Pressing "Join" in the SHC screen takes a user to a "Welcome to My SHC Community" page which requests the user's name, address, and household size. The page then presents a document labeled "Privacy Statement and User License Agreement" -- 2,971 words of text, shown in a small scroll box with just ten lines visible, requiring fully 54 on-screen pages to view in full. The initial screen of text is consistent with the "privacy statement" heading: The visible text indicates that the document describes "what information [SHC] gather[s and] how [SHC] use[s] it" -- typical subjects for a privacy policy. But despite the title and the first screen of text, the document actually proceeds to an entirely different subject, namely downloadable software and its far-reaching effects: The tenth page admits that the application "monitors all of the Internet behavior that occurs on the computer on which you install the application, including ... filling a shopping basket, completing an application form, or checking your ... personal financial or health information." That's remarkably comprehensive tracking -- but mentioned in a disclosure few users are likely to find, since few users will read through to page 10 of the license.
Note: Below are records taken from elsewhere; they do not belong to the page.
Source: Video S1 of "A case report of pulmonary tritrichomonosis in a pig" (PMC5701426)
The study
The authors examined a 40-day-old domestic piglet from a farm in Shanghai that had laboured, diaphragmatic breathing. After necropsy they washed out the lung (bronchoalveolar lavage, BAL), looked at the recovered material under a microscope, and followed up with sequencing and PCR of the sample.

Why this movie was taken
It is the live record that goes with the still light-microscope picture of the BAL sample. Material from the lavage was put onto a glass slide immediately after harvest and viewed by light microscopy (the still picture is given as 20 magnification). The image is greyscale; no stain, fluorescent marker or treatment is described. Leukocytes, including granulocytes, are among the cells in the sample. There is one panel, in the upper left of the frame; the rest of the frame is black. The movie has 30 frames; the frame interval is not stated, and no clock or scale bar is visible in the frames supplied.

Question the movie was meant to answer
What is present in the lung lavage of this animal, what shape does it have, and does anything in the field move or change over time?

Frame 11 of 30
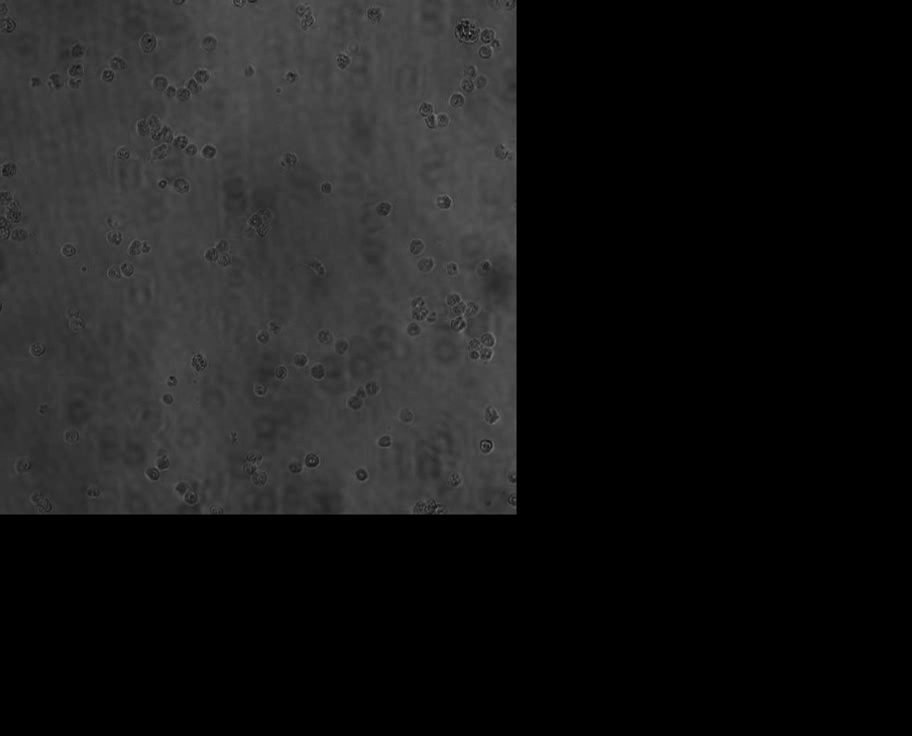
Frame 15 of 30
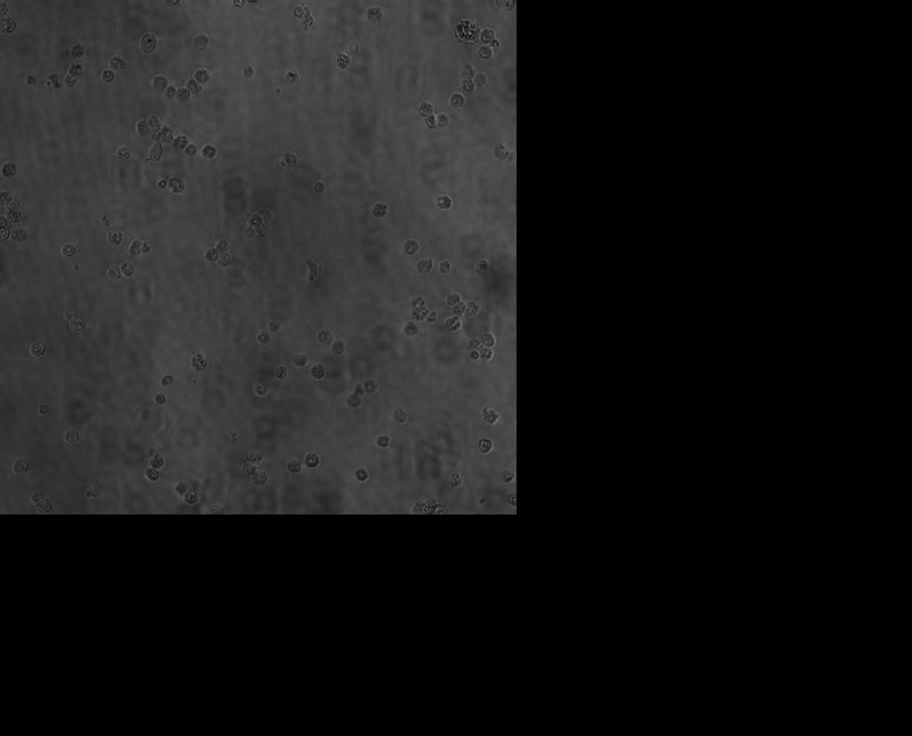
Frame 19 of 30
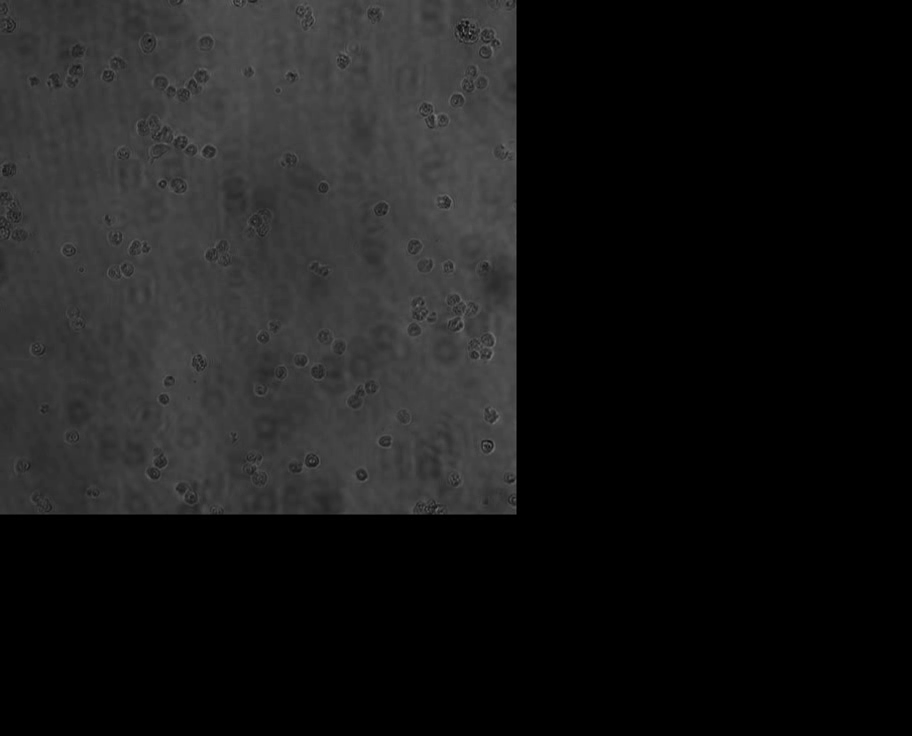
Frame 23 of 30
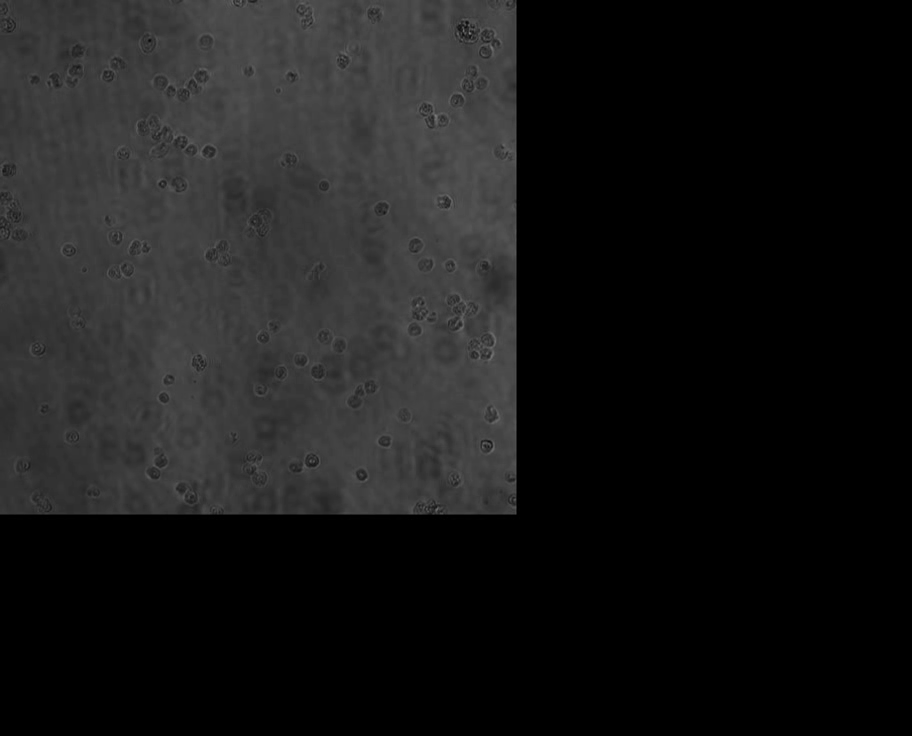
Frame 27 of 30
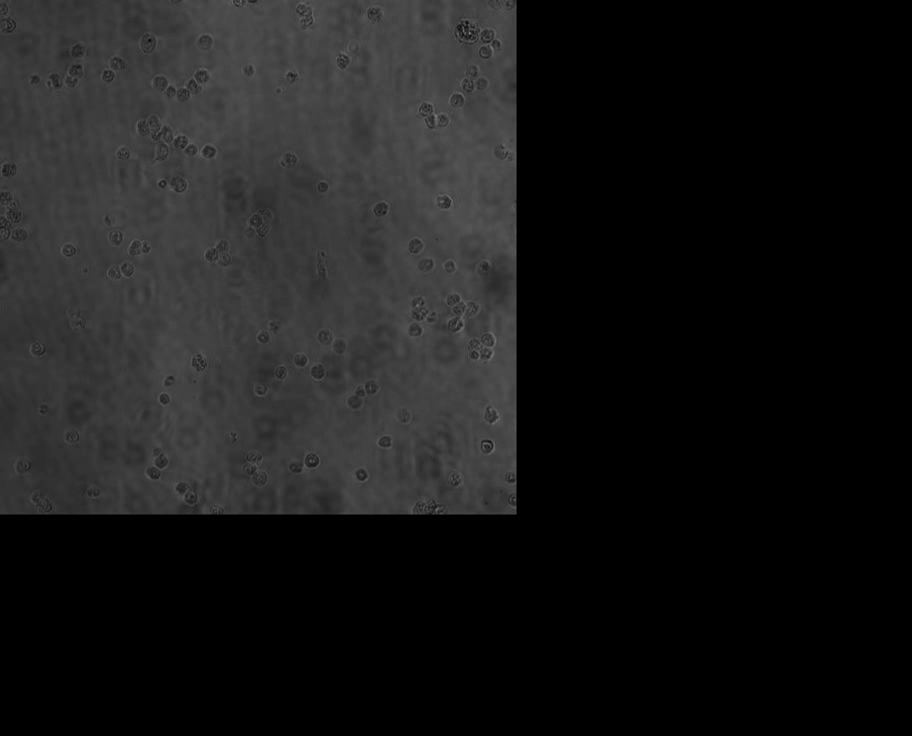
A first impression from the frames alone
One lastingly curved body with a fringe on its inner long side: possibly a strip of ciliated cells instead of one flagellate. Seen: the cell is arched in frames 9-10 and curves the opposite way in frame 17. It is an arc in frame 20 and an oppositely facing arc in frame 26, about half a turn later each time. One fixed curve carried round by rotation could explain this without active bending. In frame 19 it looks like about three joined lobes, and comb-like lines lie along a long edge in frame 23 and the inner edge in frame 26. Established knowledge: a detached ciliated airway cell carries cilia on its broad apical end, while a trichomonad's undulating membrane runs along the body. Inference: a side fringe fits a single columnar ciliated cell poorly, but fits a trichomonad or a short curled strip of several ciliated cells. The strip is an alternative the notes did not consider. Compression could exaggerate the lines.

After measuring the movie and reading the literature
Turning curved flagellate, not a ciliated strip
One slender cell turns round while often, but not always, bending to the same side; no fixed inner fringe was found, and the cell fits the single-celled parasite the authors named better than a scrap of ciliated airway lining.

What cannot be tested comes first: the flagella cannot be counted, no stain exists, and the DNA evidence is from the whole sample. This is one cell in one heavily compressed movie.

The first reader saw a lastingly curved body with a fringe on its inner side, and offered a strip of ciliated airway cells instead of a flagellate. The turning is real, the lasting curve is partly right, the fringe was not found, and the strip fits poorly.

The central body turns mainly clockwise. A dark knob on a thread turns with it and stays at the same end in 7 of 7 frames where it is visible. In a body-fixed view the cell bends to the same side in 18 of 22 frames, in 5 of 5 knob-checked frames from 10 to 18, and in 11 of 12 clearly bent frames. So the opposite arcs in frames 10 and 17 mainly reflect rotation; for 20 and 26 this also needs the doubtful 85-degree step at 22-23 to be tracked correctly. But frames 4-8, 14 and 23 bend the other way, frames 19-24 and 27-30 are mostly near straight or unstable, and the sharp print of about frame 7 is S-like. The curve is a habit, not a fixed shape. Flexing or rolling would do this; neither was tested.

Stripes are stronger on the inner side in only 9 of 22 frames. The same measurement found injected stripes in 20-22 of 22 at moderate strength and 15 of 22 when faint, so a faint fringe could be missed. The lobes have irregular spacing close to the 8-pixel codec blocks.

The dark body is 0.40 of a round cell's dark width; with the halo it is about 0.7. Fig. 1 shows one terminal thread longer than a leukocyte is wide. A row of columnar cells should be broader and a cilium shorter (established knowledge). A second moving body is pear-shaped with a stub. The paper's PCR shows eight of eight Tritrichomonas targets. Linking these to this cell is inference.

The worry itself is fair, because ciliary tufts can be mistaken for airway protozoa, and the paper does not discuss it. Known T. foetus anatomy covers the long flagellum and free tip. The knob may be a flagellar swelling or debris. The most likely answer is the ordinary motile tritrichomonad already reported.

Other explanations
1. Curled strip of several ciliated airway cells (about 4%). For: frequent one-sided bend, beaded look. Against: small width, single long knobbed thread at one end, straight and S-like phases, no edge-locked fringe (9/22 inner). No stain or nuclear count could be done.
2. Single ciliated cell or detached ciliary tuft (about 3%). For: known to be mistaken for protozoa in airway samples. Against: spindle with one long thread, no terminal tuft seen; a blurred tuft cannot be fully excluded.
3. Another flagellate, including another trichomonad (about 5%). The movie cannot separate it; the bulk sequence favours Tritrichomonas.
On the motion: (a) a rigid fixed curve turned in the plane is weakened by f4-8, f14, f19-24, f27-30 and Fig. 1; with rolling about the long axis it is not excluded, since rolling can flatten or flip a projected curve. (b) Active flexing with a side bias fits equally well. Frame interval unknown; not separated.
On the comb lines: codec block and ringing texture over real granules or membrane waves; the shares cannot be told.

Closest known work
Nearest: PMC5701426 (opened), the source paper. Same movie and same cell; it already calls it a flagellate. Left as new: only the pose analysis (same-side bend in 18 of 22 frames, no inner fringe), which is descriptive and from one cell.
PMC8630684 (opened, passages): T. foetus has three anterior flagella and a recurrent flagellum that forms an undulating membrane and ends in a free tip; spoon-like swellings of 0.5-2.5 um occur, more often on the recurrent flagellum. Differs: electron microscopy of cultures, no live pose analysis.
PMC3996290 (opened, passages): wet-mount BAL criteria separating ciliated cells (combed, uniform, synchronous cilia) from flagellates. Same question, human samples.
PMC4077114 (opened): detached ciliary tufts can be confused with protozoa. Different organism, no DNA evidence.
PMC10998815 (opened, passages): T. foetus with neutrophils; the passages held nothing on this motion.
PMC6558733 (not opened, abstract only): nested PCR for trichomonads in BAL.

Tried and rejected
Mask-based curvature: sign unstable because the halo enters the mask; replaced by a dark-weighted fit with bootstrap and 18 settings. Stripe test on the straight axis: 11/22 each way; redone against the curved midline with injected stripes. Frames 1-8 were first left out for compression; included later, f1-3 agree with the main bend and f4-8 oppose it. Local-background masks failed to isolate the central body in 3 of 3 frames, so the halo-inclusive size ratio mixes two background methods. Successive frames are not independent (lag-1 autocorrelation 0.30), so no p value is given.

When it comes to privacy statements, Sears is just doing the standard industry practice. What needs to happen is that privacy statements need to be boiled down in a way that's readable. How about a few bullet points noting you are being tracked? That's too user friendly. Besides, no one would download the software.
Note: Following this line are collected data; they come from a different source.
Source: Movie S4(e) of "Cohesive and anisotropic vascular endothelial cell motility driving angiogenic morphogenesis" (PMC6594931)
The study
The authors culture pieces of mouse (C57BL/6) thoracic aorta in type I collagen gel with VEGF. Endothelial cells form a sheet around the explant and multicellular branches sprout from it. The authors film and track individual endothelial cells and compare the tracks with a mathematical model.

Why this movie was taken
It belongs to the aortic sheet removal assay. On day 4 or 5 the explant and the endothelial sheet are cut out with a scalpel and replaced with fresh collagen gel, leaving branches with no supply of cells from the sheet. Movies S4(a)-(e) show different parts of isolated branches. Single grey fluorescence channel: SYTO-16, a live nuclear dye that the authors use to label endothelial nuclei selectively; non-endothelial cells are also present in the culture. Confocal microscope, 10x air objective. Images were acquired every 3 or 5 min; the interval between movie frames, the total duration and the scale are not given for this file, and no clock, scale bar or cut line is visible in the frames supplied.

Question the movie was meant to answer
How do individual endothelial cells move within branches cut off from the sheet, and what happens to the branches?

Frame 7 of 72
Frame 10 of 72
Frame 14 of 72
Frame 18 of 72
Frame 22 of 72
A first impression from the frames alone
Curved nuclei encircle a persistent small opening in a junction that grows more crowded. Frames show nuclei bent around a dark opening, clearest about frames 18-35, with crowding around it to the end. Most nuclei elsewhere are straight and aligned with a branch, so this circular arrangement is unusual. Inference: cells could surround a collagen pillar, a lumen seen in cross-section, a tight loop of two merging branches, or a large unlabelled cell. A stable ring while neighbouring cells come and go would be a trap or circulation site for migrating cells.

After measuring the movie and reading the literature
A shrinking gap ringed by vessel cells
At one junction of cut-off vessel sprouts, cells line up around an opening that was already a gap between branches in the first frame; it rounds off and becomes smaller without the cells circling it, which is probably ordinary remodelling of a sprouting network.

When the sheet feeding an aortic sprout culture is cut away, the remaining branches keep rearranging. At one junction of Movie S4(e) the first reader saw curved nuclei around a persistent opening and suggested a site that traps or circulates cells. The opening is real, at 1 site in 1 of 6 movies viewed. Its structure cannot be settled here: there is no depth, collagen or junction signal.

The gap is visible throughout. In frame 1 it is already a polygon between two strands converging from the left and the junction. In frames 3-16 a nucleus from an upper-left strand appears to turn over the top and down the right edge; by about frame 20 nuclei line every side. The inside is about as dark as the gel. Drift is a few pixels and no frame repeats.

If this tracking software was kosher Sears wouldn't use a bunch of different names to throw people off the scent. Edelman writes:

The initial SHC email refers to the ComScore software as "VoiceFive." The license agreement refers to the ComScore software as "our application" and "this application." The ActiveX prompt gives no product name, and it reports company name "TMRG, Inc." These conflicting names (see screens) prevent users from figuring out what software they are asked to accept. Furthermore, none of these names gives users any easy way to determine what the software is or what it does. In contrast, if SHC used the company name "ComScore" or the product name "RelevantKnowledge," users could run a search at any search engine.

This incident brings to life one of the risk factors about ComScore's business model. As previously noted, ComScore has been up front about the risks of its panels and the reluctance to download its tracking software. Edelman notes:

The basic challenge is that users don't want ComScore software. ComScore offers users nothing sufficiently valuable to compensate them for the serious privacy invasion ComScore's software entails. There's no good reason why users should share information about their browsing, purchasing, and other online activities. So time and time again, ComScore and its partners resort to trickery (or worse) to get their software onto users' PCs.

Simply put, these ComScore risk factors--outlined in SEC filings--are more than boilerplate fodder.